Due anni dopo vi fu la prima ripresa del titolo e siccome il proverbio dice che sbagliando si impara, non precisando se a far meglio o peggio, la direzione artistica si produsse in qualcosa di ancora più clamoroso ed assurdo. Protagonista annunciata era Norma Fantini, cantante italiana dell’Unter den Linden sulle opere del tardo Verdi ed Aida in ogni angolo del mondo. Buono e non ultimo nel teatro del direttore musicale Daniel Barenboim, con cui fu Aida proprio a Berlino qualche mese prima delle previste recite scaligere. Dopo un anno di permanenza in cartellone, Norma Fantini sparì nel nulla un paio di mesi prima delle recite ed il teatro dovette correre ai ripari in fretta e furia senza nemmeno occuparsi di fornire spiegazioni. Che non sarebbero state molto diverse dal fatto che all’improvviso una cantante che era sempre la stessa di quando era stata scritturata dagli uffici milanesi per riprendere Aida a Milano e nella tourneé in Israele, non era più gradita a Barenboim, che l’aveva cestinata lasciando il teatro in braghe di tela. Si recuperarono un soprano all’epoca sconosciuto, Maria José Siri e l’ancor più sconosciuta Manon Feubel ( anche tappabuco sulla Lucrezia Contarini dei Foscari, per poi a tornare nel nulla da cui  venuta), mentre Violeta Urmana rimase, come da programma, su alcune delle ultime recite.  Il reddere ationem di scelte artistiche dissennate non si ebbe con la Siri salvatrice, dato che la sua dolce voce lirica era ancora fresca, ma sul ruolo di Amneris ed, evento inaspettato, nella direzione d’orchestra! Mezzosoprani designati per quella ripresa erano l’astro emergente, la russa Anna Smirnova, voce importante, ma periclitantea sul piano tecnico,stilistico e scenico. Seconda, da affiancare all’Urmana, la rodata Luciana d’Intino.
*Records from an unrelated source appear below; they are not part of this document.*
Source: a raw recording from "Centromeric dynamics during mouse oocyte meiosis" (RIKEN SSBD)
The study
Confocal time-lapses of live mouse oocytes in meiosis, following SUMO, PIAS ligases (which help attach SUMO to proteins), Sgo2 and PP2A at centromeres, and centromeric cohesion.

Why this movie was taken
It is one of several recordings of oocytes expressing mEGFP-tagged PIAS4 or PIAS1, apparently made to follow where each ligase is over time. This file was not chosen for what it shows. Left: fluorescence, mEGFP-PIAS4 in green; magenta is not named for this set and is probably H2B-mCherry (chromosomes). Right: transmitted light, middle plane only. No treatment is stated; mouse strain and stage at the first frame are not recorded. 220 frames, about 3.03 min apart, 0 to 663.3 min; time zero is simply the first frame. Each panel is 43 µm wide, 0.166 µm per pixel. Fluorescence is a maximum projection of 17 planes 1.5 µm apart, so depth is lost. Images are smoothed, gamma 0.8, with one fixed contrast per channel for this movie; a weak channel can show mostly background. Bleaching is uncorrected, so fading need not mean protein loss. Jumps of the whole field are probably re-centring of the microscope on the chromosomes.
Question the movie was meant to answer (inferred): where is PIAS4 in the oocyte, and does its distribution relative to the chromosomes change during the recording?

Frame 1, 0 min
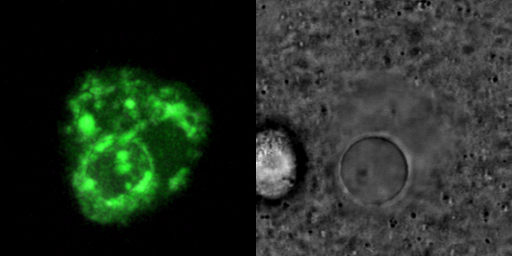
This is a mouse oocyte arrested in prophase of meiosis I, its nucleus (the germinal vesicle) still intact. The nucleus holds paired homologous chromosomes, joined by crossovers and by cohesin, and one large, compact nucleolus. When the arrest is released, Cdk1 activation normally condenses the chromosomes, breaks down the envelope and builds a spindle. Separase then cleaves arm cohesin at anaphase I, while Sgo2-PP2A protects centromeric cohesin so that sister chromatids stay together. PIAS4 helps attach SUMO to proteins, and the recording asks where it sits as the chromosomes go through such changes.

At present mEGFP-PIAS4 is almost entirely nuclear: it fills a domain about 25 µm across with no measurable signal in the granular cytoplasm, matching the smooth, organelle-free area in transmitted light. Within it, PIAS4 is concentrated in strands and clumps and in a rim around the roughly 11 µm nucleolus, leaving other nucleoplasm much dimmer. The probable H2B signal is weaker and hidden beneath it in the overlay, but has nearly the same pattern (correlation about 0.9 across the nucleus), so PIAS4 is probably bound to decondensed chromatin. The brightest clumps are probably pericentromeric heterochromatin, which gathers at the oocyte nucleolus and where SUMO has also been found in mouse oocytes (PMC9194678). Spots seemingly inside the nucleolus may lie on its surface above or below, since depth is projected.

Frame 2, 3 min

La seconda ripresa di Aida fu una catastrofe! La Smirnova si era già esibita in alcune illuminanti recite nel precedente Don Carlo diretto da Daniele Gatti, in seconda compagnia, dietro strabordante Dolora Zajik, trionfatrice della produzione. Eppure la direzione artistica della Scala, sull’onda di un curriculum invidiabile della giovane russa, già approdata ad esibirsi con i vari Maazel, Metha, Oren etc, non trasse alcuna lecita e doverosa conclusione dopo quella Eboli tanto rozza ed andò avanti col suo progetto, anziché correre tempestivamente ai ripari, magari proprio dalla Zajik (la migliore tra le Amneris del nostro tempo che ha continuato, ignorata dalla Scala, ad esibirsi in estate a Verona ….). Il naufragio della giovane Smirnova ebbe luogo nel silenzio glaciale del teatro esterefatto alla scena del giudizio, ove, al di là del canto, recitò più che sopra le righe, oltre ogni limite dell’ammissibile. Complice il direttore musicale, che non agì per moderare alcun effettaccio vocale, urlo e strale vocale, tutto si consumò inevitabilmente come storia già scritta.. Con lei il tenore Salvatore Licitra senza acuti e visibilmente infastidito dall’imprevedibile vai e vieni di tempi di di Barenboim ( una sera in chiusa al terzo atto lanciò pure la spada verso il podio ), un Juan Pons finito, fuori tempo in ogni senso. Barenboim fu responsabile della “non gestione” del tutto, dirigendo con una sciatteria mai vista sino a quel momento sul podio di Milano, tra clamorosi fuori tempo con i solisti e col coro. Ma le anche l’orchestra, imprecisa e scollata anche tra le varie sezioni, insomma,un disastro tale che. ad ogni recita accadeva sempre qualche nuovo incidente. Nel secondo cast l’Urmana venne liquidata anche del pregresso, mentre sopravvisse la coriacea ed acciaccata D’Intino, sbuffando platealmente ( e con ragione ) a pugni chiusi durante la scena del giudizio.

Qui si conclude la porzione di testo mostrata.